Roma, 23 marzo 2026 – Matteo Renzi, presidente di Italia Viva, ha commentato con fermezza l’esito del recente referendum costituzionale, definendolo una “sconfitta sonora” per il governo guidato da Giorgia Meloni. Intervenuto a Radio Leopolda, Renzi ha sottolineato come la vittoria del No, a sorpresa, rappresenti un evento politico di grande rilievo, che impone al governo di “ascoltare il popolo”.
Il commento di Renzi: un messaggio forte e chiaro
“La partita è sostanzialmente chiusa, il No a sorpresa ha vinto. Oggi si consuma un fatto politico enorme, quando il popolo parla il palazzo deve ascoltare”, ha dichiarato Renzi. Il leader di Italia Viva ha evidenziato come il voto sia andato oltre la semplice personalizzazione della riforma, rappresentando un chiaro segnale di rigetto nei confronti di un esecutivo che, a suo dire, ha agito in modo arrogante nel proporre la modifica costituzionale.
Renzi ha inoltre messo in luce l’importanza di questo passaggio per il governo Meloni, che si era presentato come “benedetto e baciato dal consenso”. Il risultato del referendum, invece, ha dimostrato una realtà diversa, con un significativo numero di cittadini che ha espresso dissenso verso le ragioni del Sì e la modalità con cui la riforma è stata portata avanti.

Il contesto politico attuale e le reazioni
Il voto referendario si inserisce in un clima politico teso e segnato da diverse sfide per l’esecutivo di Giorgia Meloni, al governo dal 22 ottobre 2022. La premier, prima donna a guidare l’Italia, ha affrontato numerosi dossier complessi, ma questo risultato evidenzia una battuta d’arresto significativa per la sua maggioranza parlamentare.
Nel dibattito pubblico, la sconfitta del Sì è stata letta non solo come un rigetto alle proposte di modifica, ma anche come una critica al modo di governare dell’attuale esecutivo, ritenuto da Renzi “arrogante” e poco attento alle esigenze reali della popolazione.

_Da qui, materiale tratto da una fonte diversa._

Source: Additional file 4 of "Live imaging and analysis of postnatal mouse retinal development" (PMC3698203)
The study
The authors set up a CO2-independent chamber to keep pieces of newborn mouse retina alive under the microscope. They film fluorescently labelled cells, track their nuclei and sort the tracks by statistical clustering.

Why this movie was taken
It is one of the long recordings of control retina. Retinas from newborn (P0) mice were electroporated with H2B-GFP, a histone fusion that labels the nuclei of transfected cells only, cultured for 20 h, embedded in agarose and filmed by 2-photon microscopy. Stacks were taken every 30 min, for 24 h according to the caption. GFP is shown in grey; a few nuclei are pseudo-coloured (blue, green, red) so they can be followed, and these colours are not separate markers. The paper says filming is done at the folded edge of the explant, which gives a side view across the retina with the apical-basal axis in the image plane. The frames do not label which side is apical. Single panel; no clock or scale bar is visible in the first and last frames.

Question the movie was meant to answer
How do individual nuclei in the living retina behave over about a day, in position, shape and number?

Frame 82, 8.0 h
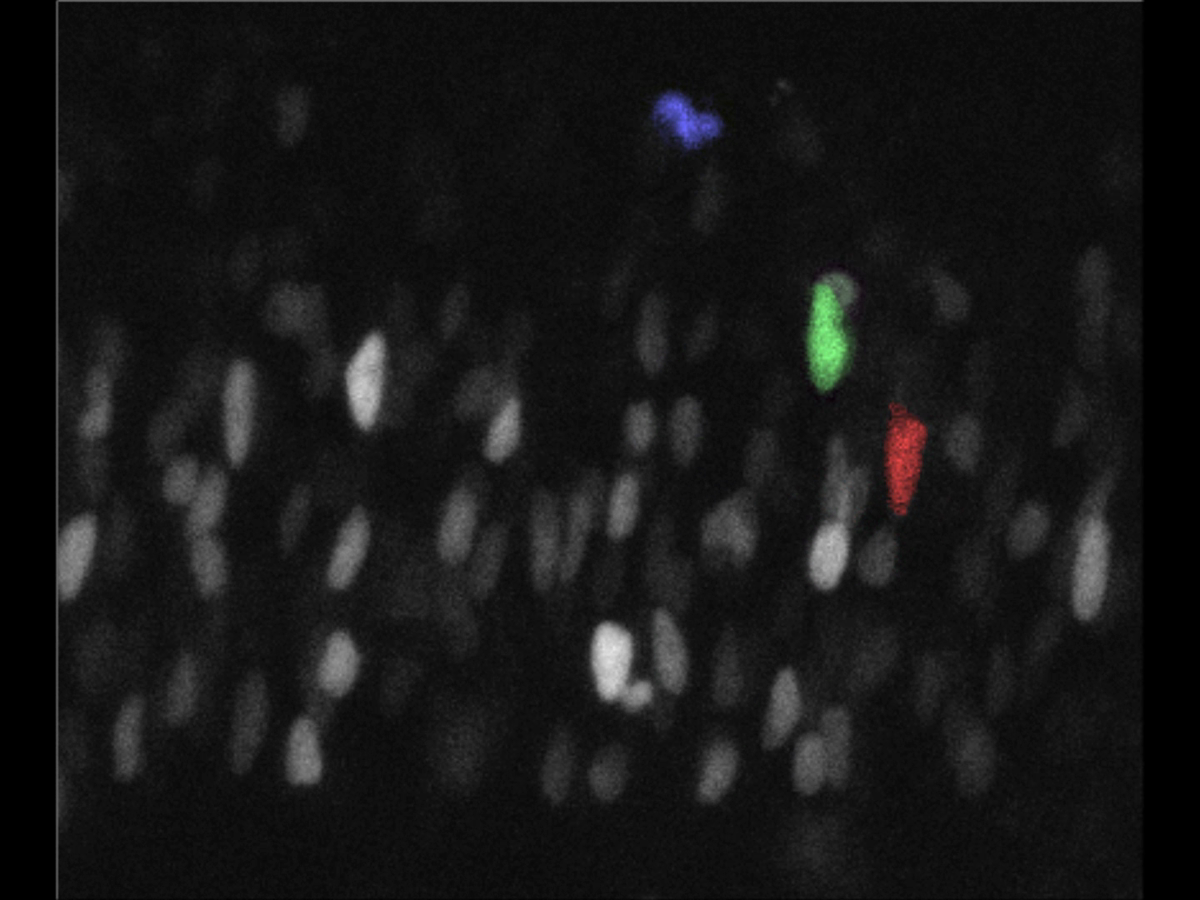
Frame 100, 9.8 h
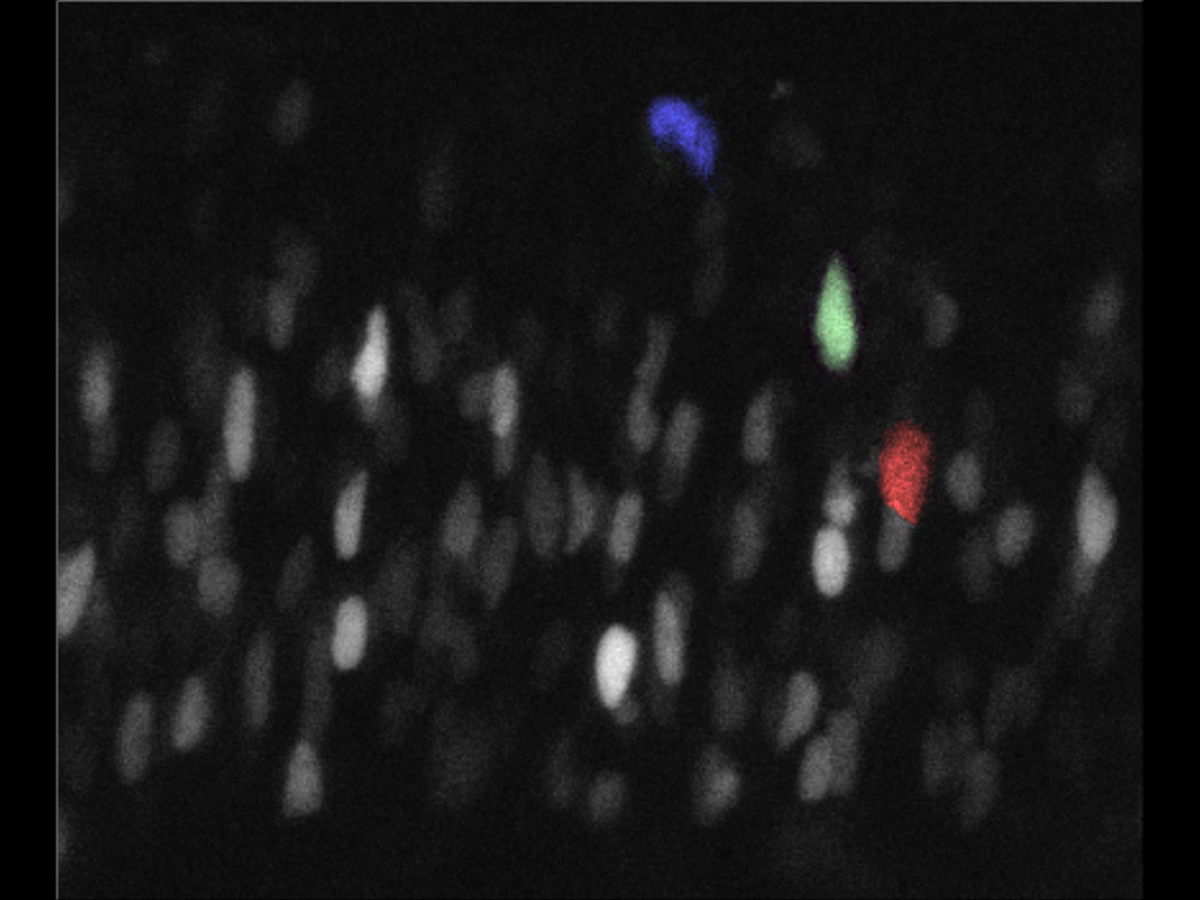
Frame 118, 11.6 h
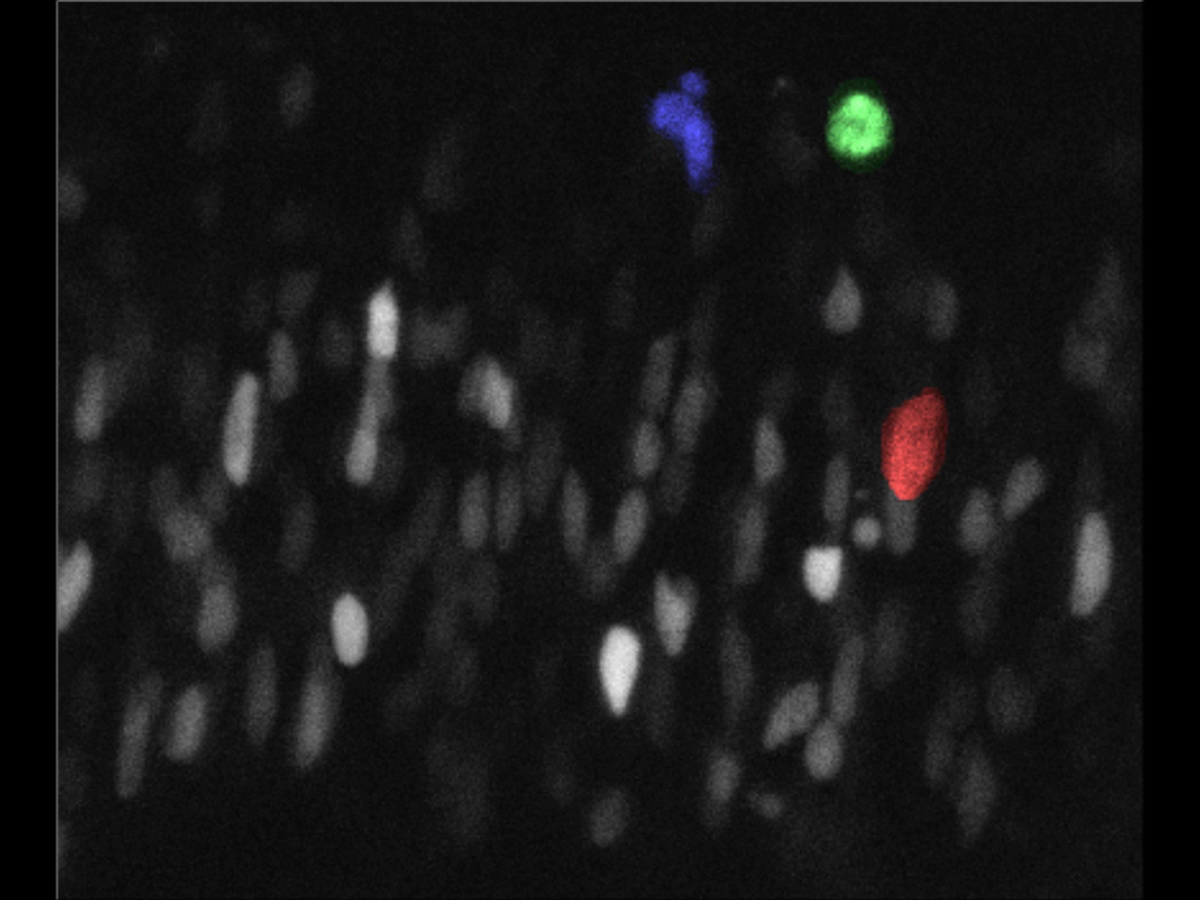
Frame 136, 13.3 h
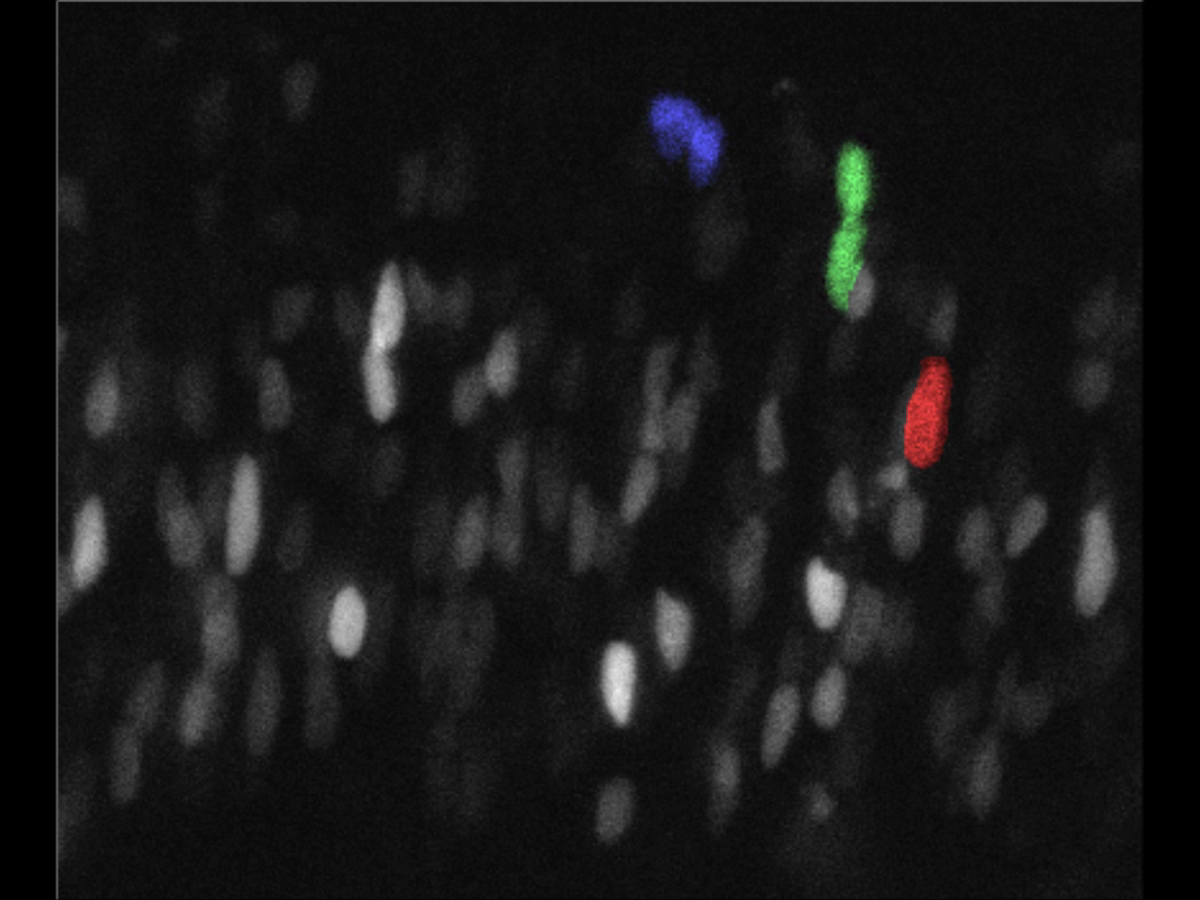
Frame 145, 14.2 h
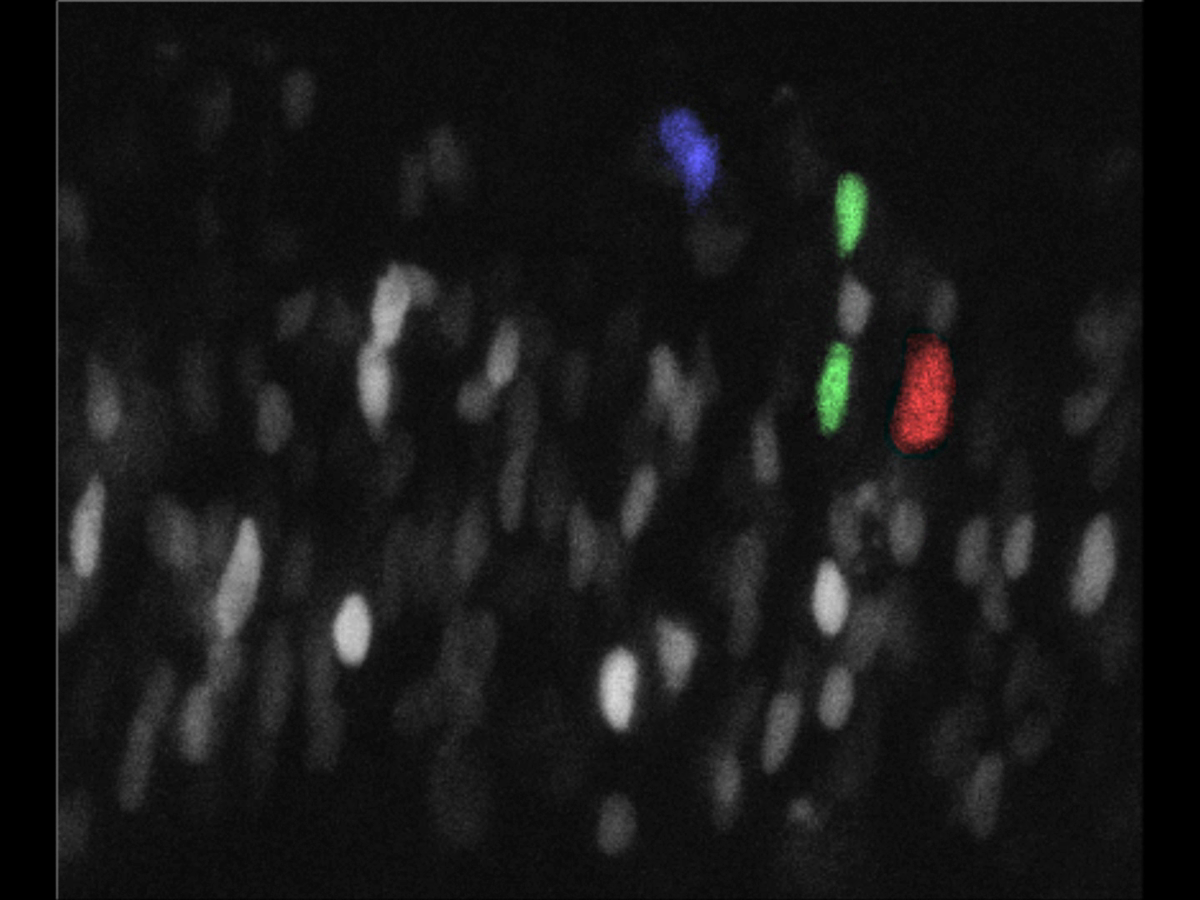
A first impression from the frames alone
Irregular, long-lasting mitotic chromatin that sheds a small piece at two times and still resolves into two nuclei. Frames: the nucleus rounds by about 7.5 h and becomes a lobed clump at 8.0 h. A small separate piece lies beside it at 8.9 h and is gone at 9.8 h. Another small piece lies on its apical side at 11.6 h and is gone by 13.3 h. The chromatin stays hooked or bilobed until two separate nuclei appear at 16.0 h, and both later move basally. Established knowledge: normal mitosis is far shorter, and lagging chromatin can form micronuclei. Inference: a faulty or light-stressed mitosis whose daughters still resume migration, or normal daughters that linger apically beside an unrelated fragment. Survival and basal return after apparent mis-segregation would be worth knowing in a developing retina.

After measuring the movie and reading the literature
Slow-parting sister nuclei, probably not prolonged division
In one retinal cell out of three followed, a nucleus that looked stuck in an hours-long broken division more likely divided within about an hour, with its two daughters overlapping near the tissue surface for about four hours beside small labelled bodies of unknown origin.

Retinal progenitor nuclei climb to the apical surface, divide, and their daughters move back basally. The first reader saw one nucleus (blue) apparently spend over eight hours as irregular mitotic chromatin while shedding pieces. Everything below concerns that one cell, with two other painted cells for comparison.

Renzi: “Il centrosinistra vada subito alle primarie“
Secondo Renzi, il momento richiede una risposta decisa da parte del centrosinistra: “Spero che il centrosinistra vada rapidamente alle primarie perché è in condizione di vincere le politiche“ ha dichiarato. Questa affermazione arriva in un contesto politico segnato dal calo di consenso per il governo guidato da Giorgia Meloni e dalla necessità di rilanciare l’opposizione in vista delle future consultazioni elettorali.
“Meloni ha perso il tocco magico“
Nel suo intervento, Renzi ha rivolto anche un appello diretto alla presidente del Consiglio in carica: “Meloni farà quello che crede, ma per prendere atto del risultato ci vuole coraggio. Non ascoltare la voce del popolo è da Don Abbondio“. Ha aggiunto inoltre che la partita elettorale segna la fine del cosiddetto “tocco magico” della leader di Fratelli d’Italia, affermando che non può ignorare la perdita di consenso o rischia di diventare una “donna di palazzo”, ancora per poco.
Queste dichiarazioni sottolineano un momento di forte tensione politica e la volontà di Italia Viva di giocare un ruolo attivo nella definizione del futuro quadro politico italiano. Nel frattempo, il Movimento 5 Stelle, guidato da Giuseppe Conte, continua a rappresentare una forza significativa nella politica nazionale, con una base di quasi 89.000 iscritti e un posizionamento trasversale che spazia dal populismo di sinistra all’ambientalismo, partecipando attivamente al dibattito parlamentare e europeo.